April nights could still be chilly, and they’d wrapped themselves in the blankets they had brought from home. James was glad that he hadn’t left his with William. Even though Bess had made it, it was rough and scratchy. Why he thought the army would provide softer blankets, he had no idea.
The cart had hard wooden benches creating a pain in their bums reminded James of his father’s paddlings when he misbehaved. Sitting on his clothes bundle as they bumped along helped a little.
He didn’t want to think about the splinter that embedded itself in his right hand when he grabbed the wooden seat as he was jostled about.
On the third day, his hand had become infected. By sucking the infection, then spitting out the pus, it began healing. James said nothing. A brave soldier would not complain.
The recruitment serjeant had promised they would see things they never thought they would see if they stayed at home.
In Newmarket they saw incredibly beautiful horses. “Bred for racing,” Carver said. “Big races since forever.” The ambiance was so different from their first stop in Cambridge.
In Cambridge students dominated the streets, slowing the cart’s progress. Longworth pulled up to a pub/hostel where he’d stayed with recruits on other trips. They found real beds and a bar that served food.
“Look around, but be back before dark,” Serjeant Longworth ordered.
James did just that. The streets were filled with students. A boat floated down the river carrying five students, one in the back pushing it with a stick.
He wasn’t sure how to describe the color of the different university building bricks: white, gray, brown, a mixture. What were the turrets for?
Hungry, he headed back to the place they were staying. The ground floor room was long and dark with rectangular tables and benches. The smell of burning wood and cooking meat made him hungrier.
He had taken enough coins from home to wolf down a good meal of beef topped off with some of the best beer he’d ever tasted. Although the bread was good, he felt his family produced better.

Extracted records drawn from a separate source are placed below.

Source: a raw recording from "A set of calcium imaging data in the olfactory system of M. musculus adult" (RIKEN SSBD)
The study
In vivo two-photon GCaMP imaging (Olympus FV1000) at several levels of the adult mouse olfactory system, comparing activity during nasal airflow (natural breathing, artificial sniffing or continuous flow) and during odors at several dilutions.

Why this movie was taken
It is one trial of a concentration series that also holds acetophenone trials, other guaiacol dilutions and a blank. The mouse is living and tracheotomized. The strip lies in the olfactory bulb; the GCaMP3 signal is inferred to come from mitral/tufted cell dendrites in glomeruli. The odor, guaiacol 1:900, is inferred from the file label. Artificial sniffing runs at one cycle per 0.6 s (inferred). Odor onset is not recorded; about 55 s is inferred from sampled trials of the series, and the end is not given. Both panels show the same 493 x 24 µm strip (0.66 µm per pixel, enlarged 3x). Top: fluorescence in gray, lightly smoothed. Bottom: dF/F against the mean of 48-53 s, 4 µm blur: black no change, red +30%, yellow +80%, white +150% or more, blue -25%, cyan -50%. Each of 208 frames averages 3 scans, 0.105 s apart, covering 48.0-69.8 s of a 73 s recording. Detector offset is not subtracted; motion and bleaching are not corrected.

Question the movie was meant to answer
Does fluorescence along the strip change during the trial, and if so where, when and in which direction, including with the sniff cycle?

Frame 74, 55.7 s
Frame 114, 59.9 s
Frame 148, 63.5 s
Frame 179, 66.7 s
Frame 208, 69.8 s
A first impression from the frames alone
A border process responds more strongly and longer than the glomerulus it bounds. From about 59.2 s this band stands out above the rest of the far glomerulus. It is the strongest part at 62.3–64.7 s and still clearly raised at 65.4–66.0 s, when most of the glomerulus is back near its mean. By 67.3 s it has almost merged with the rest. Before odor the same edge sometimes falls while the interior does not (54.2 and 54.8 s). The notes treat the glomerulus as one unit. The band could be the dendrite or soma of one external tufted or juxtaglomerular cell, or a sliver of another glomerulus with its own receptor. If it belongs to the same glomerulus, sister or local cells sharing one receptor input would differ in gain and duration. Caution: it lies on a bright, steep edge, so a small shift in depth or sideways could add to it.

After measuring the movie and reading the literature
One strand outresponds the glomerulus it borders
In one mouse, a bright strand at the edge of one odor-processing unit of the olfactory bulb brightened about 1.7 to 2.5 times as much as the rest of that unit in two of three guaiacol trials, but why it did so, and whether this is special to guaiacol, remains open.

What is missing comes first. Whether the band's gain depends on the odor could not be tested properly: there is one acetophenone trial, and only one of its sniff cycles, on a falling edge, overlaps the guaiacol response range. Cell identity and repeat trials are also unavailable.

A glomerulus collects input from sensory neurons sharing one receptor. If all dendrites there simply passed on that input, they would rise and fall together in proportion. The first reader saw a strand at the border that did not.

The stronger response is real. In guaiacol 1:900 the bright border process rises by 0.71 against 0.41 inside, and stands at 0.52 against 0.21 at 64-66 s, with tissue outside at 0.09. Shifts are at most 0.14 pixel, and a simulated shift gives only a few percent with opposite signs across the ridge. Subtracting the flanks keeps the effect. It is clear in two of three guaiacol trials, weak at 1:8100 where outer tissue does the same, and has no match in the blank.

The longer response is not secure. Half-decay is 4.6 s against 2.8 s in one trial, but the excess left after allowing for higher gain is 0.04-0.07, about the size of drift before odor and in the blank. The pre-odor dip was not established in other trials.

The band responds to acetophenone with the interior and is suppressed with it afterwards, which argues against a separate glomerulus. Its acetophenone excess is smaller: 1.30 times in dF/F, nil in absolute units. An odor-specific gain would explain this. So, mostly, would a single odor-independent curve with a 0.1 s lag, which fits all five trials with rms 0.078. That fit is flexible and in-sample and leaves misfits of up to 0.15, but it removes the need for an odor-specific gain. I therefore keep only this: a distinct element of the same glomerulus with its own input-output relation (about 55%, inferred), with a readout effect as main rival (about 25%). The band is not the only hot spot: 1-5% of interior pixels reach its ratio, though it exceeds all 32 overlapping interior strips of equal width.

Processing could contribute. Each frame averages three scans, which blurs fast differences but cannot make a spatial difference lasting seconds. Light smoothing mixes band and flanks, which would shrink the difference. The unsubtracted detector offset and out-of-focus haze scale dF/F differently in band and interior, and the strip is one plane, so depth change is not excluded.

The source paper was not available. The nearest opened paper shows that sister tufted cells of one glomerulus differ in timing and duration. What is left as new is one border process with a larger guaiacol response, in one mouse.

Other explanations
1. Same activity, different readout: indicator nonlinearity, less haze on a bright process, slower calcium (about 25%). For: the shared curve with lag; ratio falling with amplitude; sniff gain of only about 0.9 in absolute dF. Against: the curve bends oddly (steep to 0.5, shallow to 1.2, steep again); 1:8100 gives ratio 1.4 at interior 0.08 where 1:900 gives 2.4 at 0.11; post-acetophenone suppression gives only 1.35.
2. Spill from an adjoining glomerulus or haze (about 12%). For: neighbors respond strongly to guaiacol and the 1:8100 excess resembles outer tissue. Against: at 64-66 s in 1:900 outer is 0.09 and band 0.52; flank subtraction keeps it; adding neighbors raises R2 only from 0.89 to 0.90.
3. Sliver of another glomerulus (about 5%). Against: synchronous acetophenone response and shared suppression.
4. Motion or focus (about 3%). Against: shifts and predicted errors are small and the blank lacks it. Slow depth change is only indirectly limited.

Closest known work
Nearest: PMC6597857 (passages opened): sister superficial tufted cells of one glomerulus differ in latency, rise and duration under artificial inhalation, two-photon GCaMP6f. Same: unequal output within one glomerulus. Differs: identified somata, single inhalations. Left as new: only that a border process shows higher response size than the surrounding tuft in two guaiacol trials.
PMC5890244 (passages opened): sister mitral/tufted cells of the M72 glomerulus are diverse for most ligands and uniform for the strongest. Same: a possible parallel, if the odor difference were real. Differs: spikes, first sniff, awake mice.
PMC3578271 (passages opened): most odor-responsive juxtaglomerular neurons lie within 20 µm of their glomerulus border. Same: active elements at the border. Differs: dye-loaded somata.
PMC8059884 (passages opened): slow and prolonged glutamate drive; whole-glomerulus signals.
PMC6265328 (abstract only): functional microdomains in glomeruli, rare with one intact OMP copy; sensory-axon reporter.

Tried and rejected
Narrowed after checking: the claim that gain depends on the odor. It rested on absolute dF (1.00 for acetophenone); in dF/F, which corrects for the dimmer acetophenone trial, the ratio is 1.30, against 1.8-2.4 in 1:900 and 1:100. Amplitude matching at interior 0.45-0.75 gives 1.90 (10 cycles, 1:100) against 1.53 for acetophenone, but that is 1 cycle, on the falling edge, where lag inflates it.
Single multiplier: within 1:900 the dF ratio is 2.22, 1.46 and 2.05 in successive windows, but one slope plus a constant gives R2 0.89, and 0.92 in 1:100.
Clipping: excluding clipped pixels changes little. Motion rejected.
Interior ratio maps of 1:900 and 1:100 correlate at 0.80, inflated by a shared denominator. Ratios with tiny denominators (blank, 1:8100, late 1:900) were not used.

Four of his fellow recruits joined him as the room filled with students and three families until there wasn’t a free place. The noise level ebbed and flowed as people stopped talking to eat.

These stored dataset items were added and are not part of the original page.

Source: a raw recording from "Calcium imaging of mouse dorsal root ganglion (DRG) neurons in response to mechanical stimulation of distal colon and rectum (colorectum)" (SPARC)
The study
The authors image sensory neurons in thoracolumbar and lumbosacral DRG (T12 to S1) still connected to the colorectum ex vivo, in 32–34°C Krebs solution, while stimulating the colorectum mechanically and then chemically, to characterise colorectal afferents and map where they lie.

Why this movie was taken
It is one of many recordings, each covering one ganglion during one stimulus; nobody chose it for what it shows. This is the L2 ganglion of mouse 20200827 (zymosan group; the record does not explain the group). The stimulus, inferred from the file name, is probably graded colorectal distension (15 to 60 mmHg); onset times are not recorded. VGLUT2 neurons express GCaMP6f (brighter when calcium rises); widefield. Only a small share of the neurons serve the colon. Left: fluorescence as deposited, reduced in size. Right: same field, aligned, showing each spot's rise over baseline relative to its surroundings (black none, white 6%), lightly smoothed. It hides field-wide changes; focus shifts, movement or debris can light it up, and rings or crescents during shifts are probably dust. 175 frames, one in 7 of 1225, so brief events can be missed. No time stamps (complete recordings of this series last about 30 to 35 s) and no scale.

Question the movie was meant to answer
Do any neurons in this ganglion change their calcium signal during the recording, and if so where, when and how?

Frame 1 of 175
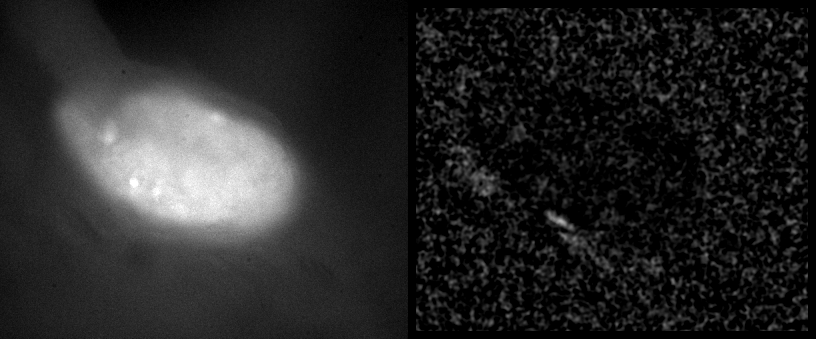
The L2 dorsal root ganglion holds the cell bodies of sensory neurons, packed in an oval swelling with a nerve or root trunk leaving one end. Each neuron sends one axon branch to the periphery and another to the spinal cord. Few, if any, of these axons probably reach the distal colon: tracing in mice found its neurons mostly at L6, fewer at S1 and T13–L1, a few at T10–12 and L5, and named none at L2 (PMC11263295). In colorectal axons, wall stretch is known to open mechanosensitive channels in the endings and trigger spikes. Spikes that reach the soma open voltage-gated calcium channels, and the calcium binds GCaMP6f, so firing appears as a quick rise and slower decay confined to a round cell body. The probable distension steps ask which somata, if any, do this.

At the start, the ganglion looks quiet. Its VGLUT2 neurons give a broad glow, blurred by out-of-focus cells in widefield, and a few somata near the trunk end and along one flank stand out. Their steady brightness could mean high resting calcium, strong GCaMP6f expression or a shallow position, and does not itself show firing. No discrete soma stands clearly above baseline. The one distinct rise is a thin streak along the ganglion's margin, not cell-shaped, so it probably reflects a small shift of the tissue edge. The fainter patch further along that flank is similarly unconvincing.

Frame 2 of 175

Although James had finished his meal, he wasn’t in a rush to leave. He loved the atmosphere, especially with the students. What would it be like to be a student? To roam the halls of those huge brick buildings?

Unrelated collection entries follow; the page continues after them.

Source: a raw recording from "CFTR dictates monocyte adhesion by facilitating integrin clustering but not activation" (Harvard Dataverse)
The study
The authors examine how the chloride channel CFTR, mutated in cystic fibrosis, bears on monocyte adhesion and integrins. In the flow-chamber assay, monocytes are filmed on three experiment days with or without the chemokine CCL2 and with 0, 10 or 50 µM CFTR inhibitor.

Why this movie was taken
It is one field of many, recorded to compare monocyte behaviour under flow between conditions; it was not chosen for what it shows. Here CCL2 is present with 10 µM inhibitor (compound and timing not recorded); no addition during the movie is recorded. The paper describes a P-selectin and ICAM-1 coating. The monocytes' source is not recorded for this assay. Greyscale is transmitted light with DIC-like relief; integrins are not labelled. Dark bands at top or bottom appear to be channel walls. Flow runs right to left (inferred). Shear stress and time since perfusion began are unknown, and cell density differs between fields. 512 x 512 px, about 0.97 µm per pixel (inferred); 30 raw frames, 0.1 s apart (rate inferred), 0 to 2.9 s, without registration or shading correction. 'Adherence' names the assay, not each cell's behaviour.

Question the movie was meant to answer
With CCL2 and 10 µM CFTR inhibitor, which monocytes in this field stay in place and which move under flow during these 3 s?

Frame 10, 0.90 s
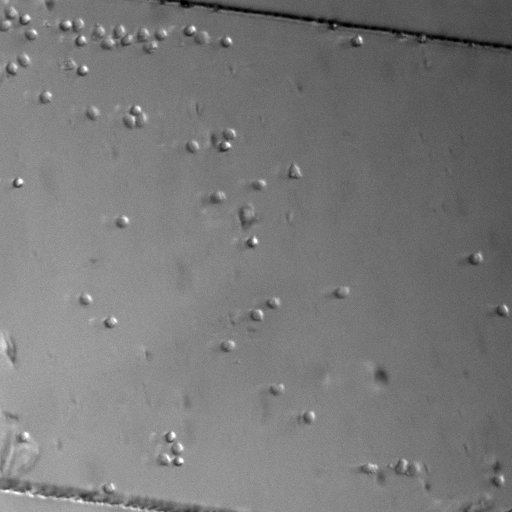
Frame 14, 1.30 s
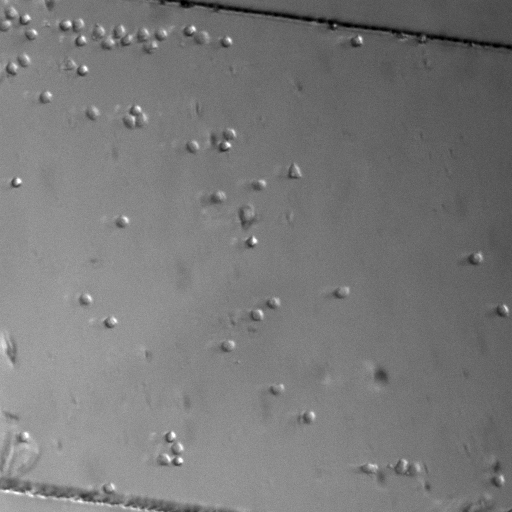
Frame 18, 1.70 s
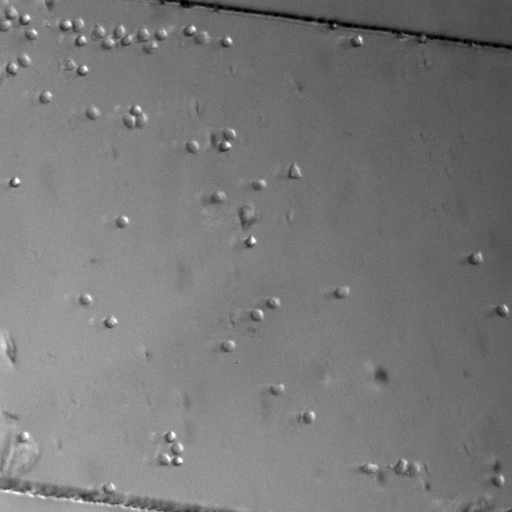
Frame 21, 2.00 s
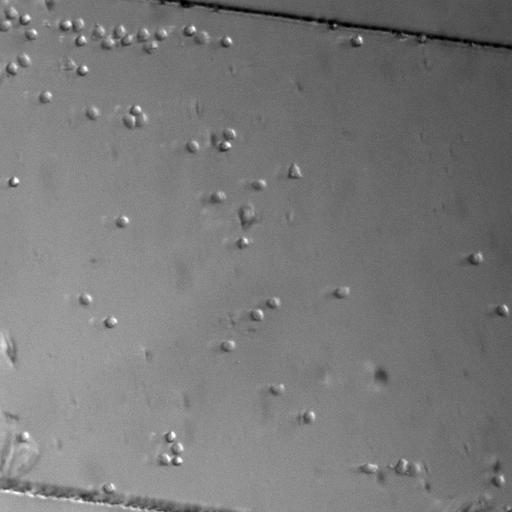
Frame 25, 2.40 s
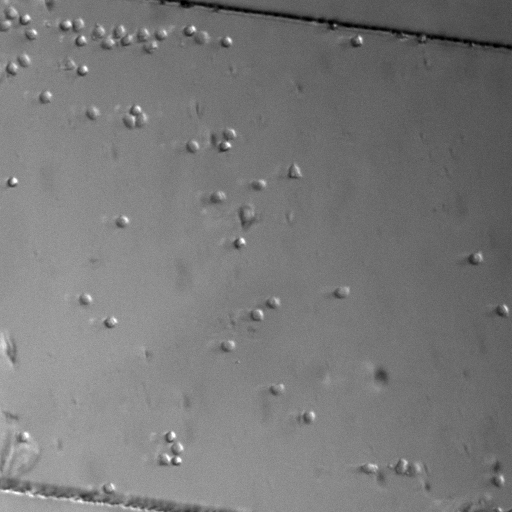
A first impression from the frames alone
Creep speeds up before a forward slip of about half a cell diameter, and the cell is caught again at once. The frames show this monocyte creeping below 3 µm/s, quickening to about 5 µm/s by 1.9 s, then moving about 6 µm within one 0.1 s interval. It stays near the floor while free bodies pass at millimetres per second, and nearby monocytes do not move. In neutrophils on P-selectin, the break of one membrane tether gives such microjumps. The quickening beforehand is the less expected part. It may be a tether stretching, or bonds failing one after another so that the load on the rest rises (inference). The link to CFTR is unknown.

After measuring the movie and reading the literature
Creeping monocyte slips, re-catches; early warning unproven
A white blood cell creeping along a sticky surface under flow lurched forward about half its width within a tenth of a second and was held again, probably because one of its attachments let go; it had quickened just before, but it had quickened as much earlier without slipping.

The decisive tests for cause, a membrane dye, integrin block and 500-1000 frames/s, cannot be run on these movies. The test that the 'warning' reading needs, whether quickening predicts slipping, came out against it or undecided.

What is seen. A monocyte creeping at about 2.7 µm/s moved about 6.4 µm between frames 20 and 21. Sixty-one held cells did not shift. A faint ghost of the old position in frame 21 places the move inside one exposure. The cell then crept at 5-11 µm/s for about 0.7 s before slowing to 2-4 µm/s, so it was caught, but not at its old speed.

The quickening before the slip is real: 1.7 and 2.1 times the earlier median, stable over nine tracker settings, without blending in frame 20. But the same cell was as fast at 0.4-0.6 s and then nearly stopped. The pair ranks 2 of 18. Across 466 creepers, 829 similar windows were followed by 2 slips, against 9 in 9,467 overall.

Six movies gave 14 slips in 13 of 466 creepers, in 5 of 6 movies, including ones without CCL2 and without inhibitor. The number ranges from 9 to 24 with the tracking filter, so no rates are compared. Slowing was seen after 13 of 14.

Could the imaging make a precursor? Partly. I injected instantaneous slips into real tracks: exposure blending alone raised the last step above 2 times baseline in 13 of 46. Real events exceeded 2 times in 10 of 11, median 3.0. That goes against pure blending and against my reading of simple chance. Yet lesser bursts show the same raised steps on both sides (72 bursts), and the step two before a slip is not consistently raised (p = 0.12). Slips thus look like peaks of ordinary speed bursts rather than events with their own warning. Events were chosen as speed peaks, which favours this shape. The 3 s excerpt cuts off several aftermaths.

Untested: what lets go. A membrane tether or a bond cluster would look alike here; any role of CFTR is untested. The nearest opened work, PMC4928115, shows labelled neutrophils on P-selectin jumping when a tether breaks; PMC8230032 reviews jumps of about 2 µm and load rebalancing; PMC3656870 shows load-sharing tethers in THP-1 cells. New here is only a monocyte example and its before-and-after speeds. The source paper could not be opened; its abstract does not report this.

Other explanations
(1) Progressive failure or tether stretching before the slip (first reader): about 30%. For: last-step excess over injected control; all 6 events with contrast above 0.93, this cell included, at 2.1-5.6 times. Against: penultimate step not consistent (0.7-2.9 times); 72 lesser bursts (1-2.5 px) show the same flanks (last step 2.6, following step 2.9 times baseline; above 2 in 69%), so the rise is not special to slips.
(2) Exposure blending as a false precursor: explains part. In injected instantaneous slips the last step had median 1.2 times and exceeded 2 times in 28%; 1.9 times when the slip fell late in the exposure. Rejected for this cell's frame 20.
(3) Flow pulse or stage jolt: under 5%. Held cells still, the other fast creeper did not jump (-0.34 px). Two slow creepers moved slightly more at that step (-0.22, -0.10 px), so a small fluctuation is not wholly excluded.
(4) Collision with a free cell: under 5%, none seen in the frames; a fast body between frames could be missed.
(5) CFTR or CCL2 effect: not tested; slips also occur without either.

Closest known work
Nearest: PMC4928115 (opened in passages). Labelled mouse neutrophils on P-selectin at 10 dyn/cm²; tether break is followed by a displacement 1.7 times that of the next frame (n = 22); several breaks within about 0.5 s give a very large jump. Same: sudden forward step, with load passing on. Different: tether seen, shear known, neutrophils; no pre-jump speed in the passages read.
PMC8230032 (opened in passages): review; anchor-point break gives a jump of about 2 µm, load is rebalanced on other tethers, viscous extension. The slip here is about three times larger.
PMC3656870 (opened in passages): THP-1 monocytic cells, AFM, CCL2 (MCP-1), load-sharing viscous tethers on VCAM-1; no flow slip.
PMC4474963 (abstract only). PMC8280113 (term search, no match).
Left as new: unlabelled monocytes on (as described) P-selectin/ICAM-1, and event-aligned speeds before and after a slip.

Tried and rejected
Drift, duplicated frames: rejected. First all-cell tracker gave no output; replaced. Tracker window/blur as cause of the quickening: rejected. Ghost in frame 20: rejected. Common flow fluctuation: population median step stays within about 10% in the two largest fields. Injected slips: 46 of 59 recovered, so some real slips are missed; the simulation assumes full-duty exposure and slips of 3-8 px. Condition comparison of slip rate not attempted: the filter changes NA field 2 from 4 to 15 events, and densities differ. Could not be run: high frame rate, tether dye, integrin block.

Despite the babble, he picked up bits of conversations.
“Marcus Actorius Naso had to have lived during Caesar’s time.”
“He may have known him.”
Two boys to his left were speaking in another language. James didn’t understand. Maybe it was Latin.
He heard students discuss a young girl in town who was more than happy to open her legs. “And very nice legs they are too.”
Suddenly, Serjeant Longworth stood behind him. “Go to bed. We are leaving very early in the morning.”
I’m in the army and have to do as I’m told, he thought. He shivered, thinking it wasn’t that different from William telling him what to do.
In his bed that night, James thought back on how much he had enjoyed school and again wished he could be a student here, worrying about someone named Marcus Actorius Naso and a pretty girl’s legs.
He rolled over, tucking his hands under his head. I’ve changed my life and I should be satisfied, he thought. I should. I will have adventures these students won’t. That should be enough. Maybe.